For two days, chain saws sawed, branch grinders ground, while a crazy man in a hydraulic bucket rained heavy chunks of wood down on my neatly manicured lawn leaving mini bomb craters all over.


Bonneville Aftermath
After a crew of 9 "Natural Resource Specialists" (aka unemployed loggers) had finished, a total of seven trees were downed so they would not endanger the precious power lines that pass approximately 300 feet over our property.


Battle Fatigue
Things are quiet now. Sawdust covers my house and workshop. My dog LB looks at me with the battle weary eyes of a tired combat veteran. My other dog Joey is employing a little known stress reduction technique - nibbling his front paws for hours. I'm drinking fermented grape juice and suppressing anarchistic thoughts.

All is well.

Wednesday, June 08, 2011

Yard Work - Part One: Redesigning Your Property For Free

The title says it all!
Now, doesn't this sound exciting? If you're into piles of wood, stumps, and mounds of duff (wood chips mixed with dirt and chunks of root) then you've come to the right place.
My hope is those who love sawdust don't even know this blog exists. But since our backyard has undergone such a drastic change, those "insiders" whose names begin with "J" will have a permanent record of an exceptional non-event in the life of their mother (whose first name coincidentally also begins with "J".)

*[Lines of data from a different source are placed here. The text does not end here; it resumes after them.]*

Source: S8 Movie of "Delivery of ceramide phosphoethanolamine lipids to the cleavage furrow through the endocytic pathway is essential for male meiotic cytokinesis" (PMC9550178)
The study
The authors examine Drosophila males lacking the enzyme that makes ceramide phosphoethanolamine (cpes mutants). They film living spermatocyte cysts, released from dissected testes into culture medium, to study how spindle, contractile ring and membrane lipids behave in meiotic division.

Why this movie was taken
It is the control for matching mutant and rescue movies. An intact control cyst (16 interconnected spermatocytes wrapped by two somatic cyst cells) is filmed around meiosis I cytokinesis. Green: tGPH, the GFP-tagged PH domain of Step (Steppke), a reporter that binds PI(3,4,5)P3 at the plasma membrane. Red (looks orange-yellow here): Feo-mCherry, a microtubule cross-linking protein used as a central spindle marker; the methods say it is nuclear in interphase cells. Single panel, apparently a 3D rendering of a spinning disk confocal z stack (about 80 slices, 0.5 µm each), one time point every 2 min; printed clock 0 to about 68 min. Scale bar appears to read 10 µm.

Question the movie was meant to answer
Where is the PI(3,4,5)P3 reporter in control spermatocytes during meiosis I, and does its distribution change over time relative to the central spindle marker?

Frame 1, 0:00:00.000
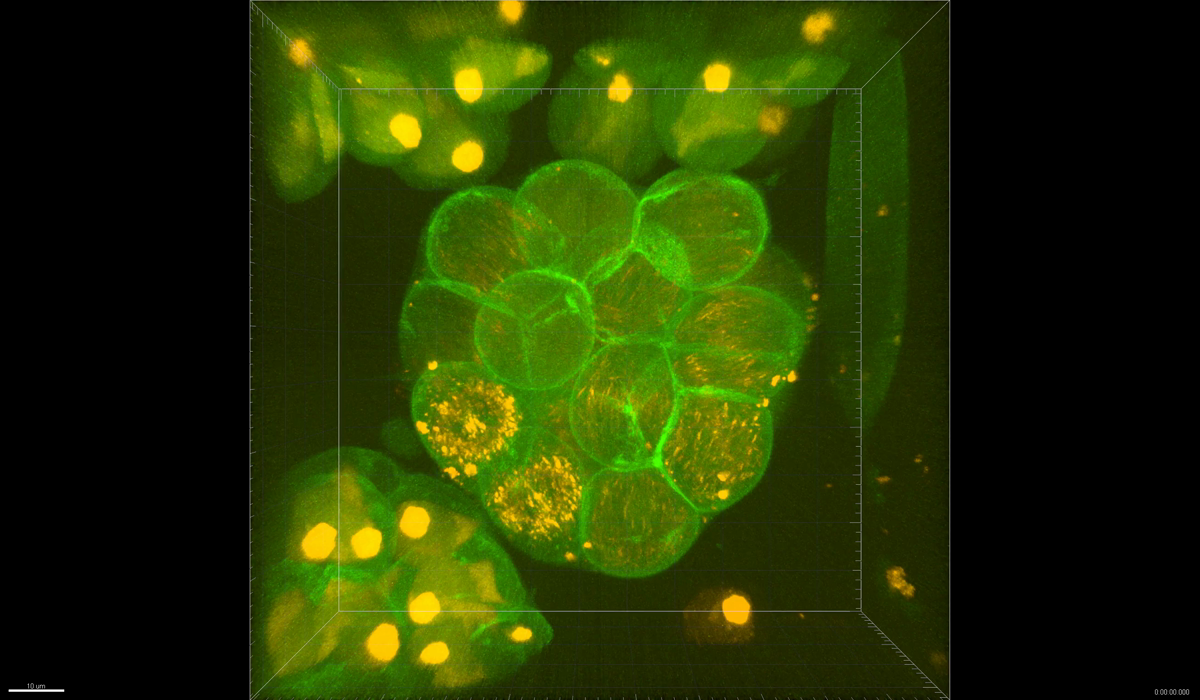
This is a germline cyst: 16 sister spermatocytes joined by cytoplasmic bridges and wrapped by two somatic cyst cells, so they enter meiosis nearly together. Normally each cell separates its homologues, builds a central spindle of overlapping antiparallel microtubules, and constricts an actomyosin ring at its equator. The furrow also needs new membrane and a suitable lipid makeup. tGPH reports PI(3,4,5)P3, while Feo, the fly PRC1 relative, marks where microtubules are being bundled. This control asks whether the lipid stays around the whole cell surface or shifts as the central spindle forms.

The cyst is already in division but not yet cleaving. Its cells are large and rounded without clear furrows, and none has the compact nuclear Feo seen in surrounding, apparently interphase cells. Instead, Feo lies on fine, roughly parallel streaks in many cells, probably spindle microtubules around anaphase onset. Two neighbouring cells carry much denser Feo clusters in a ring with a central group; they are probably slightly ahead, with bundles viewed along the spindle axis. tGPH outlines the whole plasma membrane with no obvious equatorial enrichment. Its brightest lines follow cell contacts, where two membranes adjoin, so brightness there need not mean more PI(3,4,5)P3 per membrane.

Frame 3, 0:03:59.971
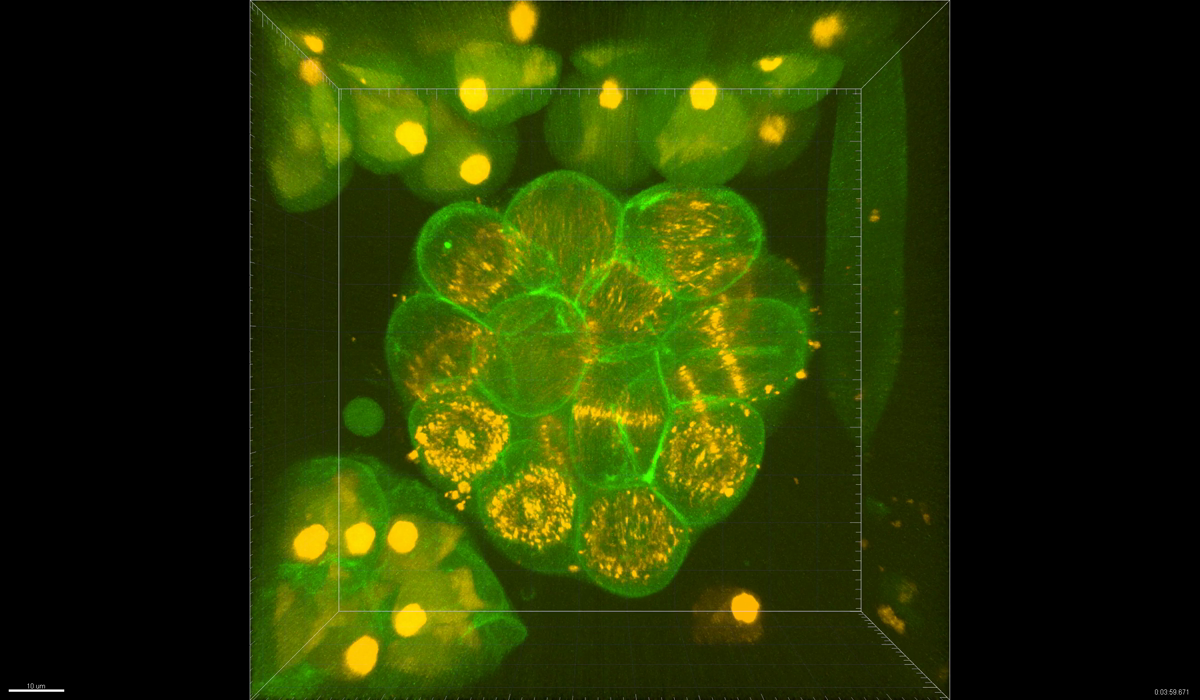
The spermatocytes are now building their central spindles, turning scattered microtubule overlaps into an ordered midzone. In several cells seen from the side, Feo has gathered within about four minutes from fine streaks into a band of short parallel bundles across the cell middle, as expected when antiparallel overlaps are sorted and cross-linked in anaphase. In other systems, falling Cdk1 activity lets PRC1-family proteins do this, probably also the trigger here.

Two more cells beside the early pair now show dense Feo clusters filling a disc, supporting the end-on reading of those rings. Bundles reach close to the cortex as well as the cell interior, so peripheral microtubules could help position the furrow. Neighbours still carry loose streaks, so the cyst is only roughly synchronous, staggered by a few minutes.

tGPH still traces the whole surface, with no clear enrichment or loss beside the Feo bands and no obvious furrow. Midzone assembly therefore precedes any visible PI(3,4,5)P3 redistribution.

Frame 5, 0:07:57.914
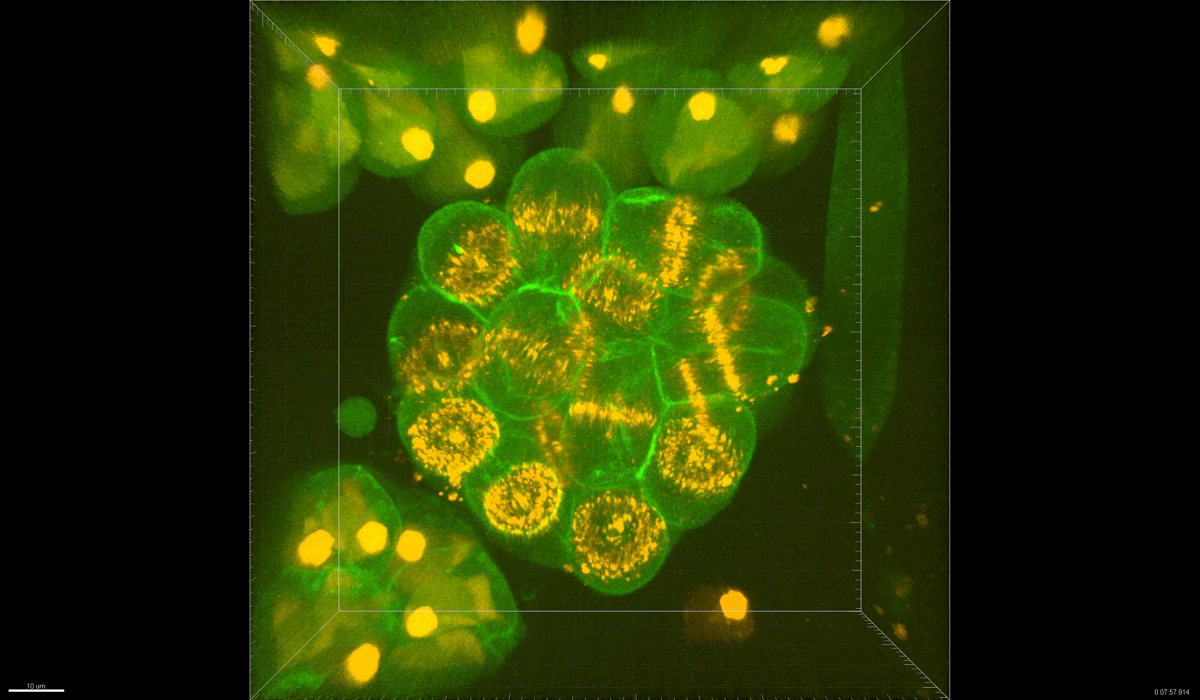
The lagging spermatocytes are catching up, and the cyst is elongating its spindles as midzones assemble. The outermost cell at the cyst's upper edge goes from fine Feo streaks to an equatorial band in about four minutes, becoming longer and narrower along its spindle axis. That fits anaphase B, when overlapping microtubules probably slide apart and drive the poles outward. Its neighbour condenses scattered clusters into a tight band, and a central cell that had almost no Feo clusters now has many.

In the end-on cells, Feo increasingly resolves into an outer ring and a central group separated by a sparser zone. This matches the peripheral and interior central spindle populations described in fly spermatocytes; the peripheral one is linked to furrowing. The most compact ring has shrunk slightly inside its wider cell outline, perhaps the start of constriction, though no deep furrow is clear.

tGPH remains around the whole surface, without clear equatorial enrichment or loss.

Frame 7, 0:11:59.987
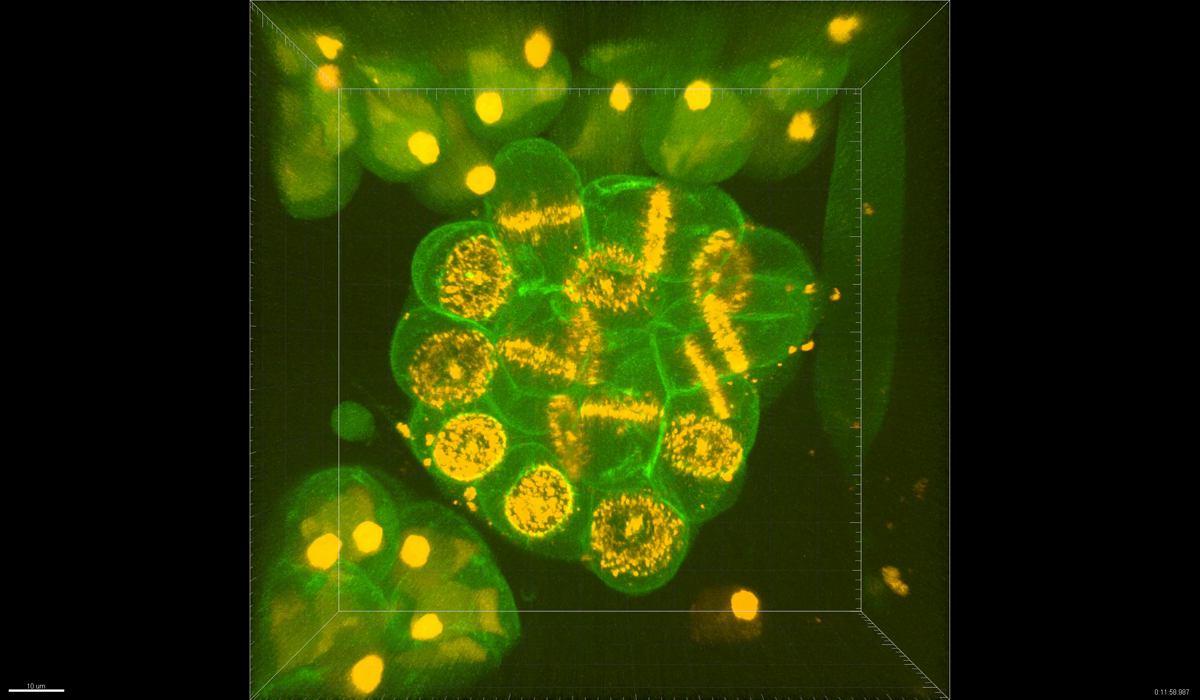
Cytokinesis has begun in the leading spermatocytes: their equators are probably being drawn inward by the actomyosin ring, which is not labelled here. In the two cells at the cyst's lower left, seen end-on, the Feo disc shrinks by roughly 15-20% in diameter over four minutes while the wider cell outline remains around it. This strengthens the earlier hint of constriction. Their Feo clusters crowd together as the disc narrows, fitting peripheral bundles carried inward with the furrow. The largest disc beside them barely shrinks, so furrow onset is staggered too.

Later cells are still assembling midzones. Central cells gather diffuse streaks into tilted bands, and the outermost upper cell tightens its band.

tGPH now forms a fine rim hugging the leading Feo discs, placing the reporter on furrow membrane. That rim is viewed edge-on, which could brighten it, so it does not prove local PI(3,4,5)P3 enrichment; polar membrane and cell contacts remain labelled.

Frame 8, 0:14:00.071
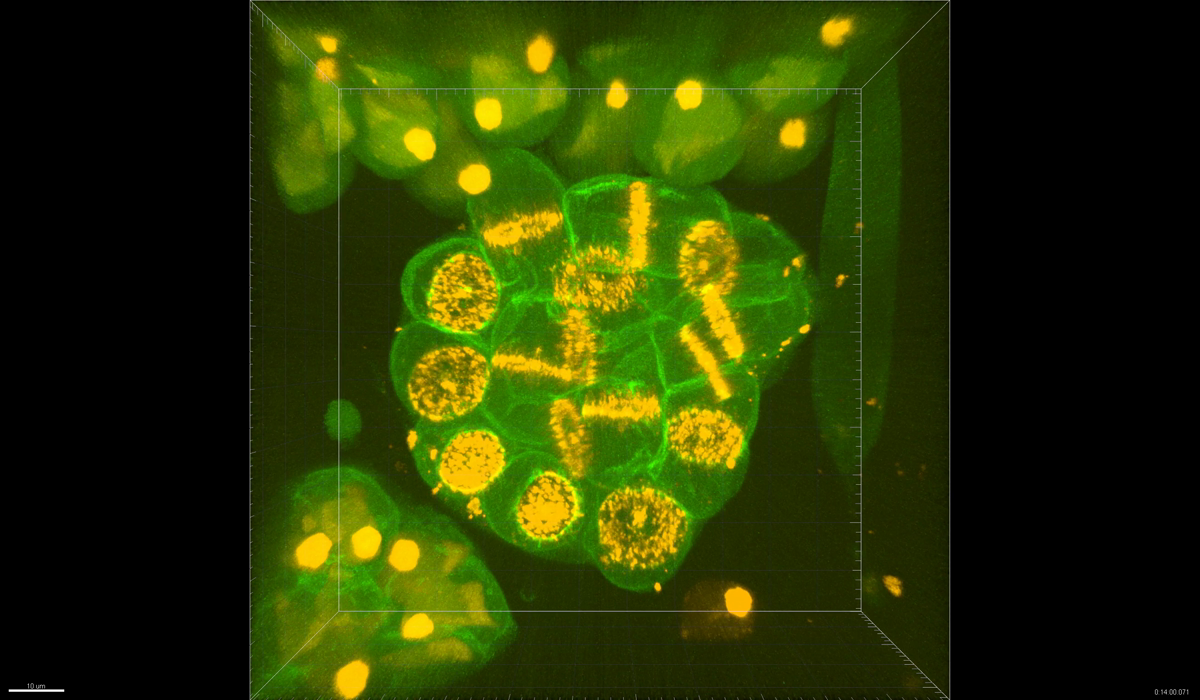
The leading spermatocytes keep constricting, while most of the cyst is still consolidating midzones. In the two lower-left cells, the end-on Feo discs lose roughly another 5-10% of their width in two minutes. In one, the clusters pack so closely that outer ring and central group are becoming hard to tell apart; the contracting equator is probably gathering peripheral bundles against interior ones, as the two populations are known to coalesce when fly spermatocytes start to furrow (PMC8870657). In its neighbour, the lower middle cell, the centre has condensed but a gap still separates it from the peripheral rim, so packing is not yet complete there. The large disc beside them keeps its size and its sparse zone, so it has barely begun to furrow.

Later cells sharpen their overlaps: a central cell's tilted band becomes narrower and cleaner, and its lower neighbour's faint Feo resolves into a tilted ring, consistent with continued cross-linking of antiparallel microtubules.

tGPH still hugs the leading discs, following furrow membrane inward, so PI(3,4,5)P3 is not visibly excluded there. Polar membranes and cell contacts stay labelled, giving no convincing shift toward the equator.

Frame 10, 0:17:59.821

The Arrival of Bonneville's hit man.
His name is Carlos and he's very polished and suave. He explains their new policy now excludes trimming branches under power lines and only includes total annihilation of trees living happily underneath. It does not matter their power lines are about 200 feet over our yard and that no tree would ever grow that high. No, no, that's way too logical. Since they have the legal right-of-way, we can only watch as our beautiful backyard becomes the latest clear-cut in Oregon. (Luckily, we have tons of them in our National Forests so we won't have to deal with campers and tourists at all hours!)

To Be Continued
The next installment will deal with the exciting (and epic) adventures of Father Time-Urban Forester as he navigates the eccentricities and mine-bending complexities of a Federal Government Agency. (Note to Homeland Security: I am old, weak, and helpless; a veteran, a true patriot, and devoted centrist. Do not fear me. That's my kid's job.)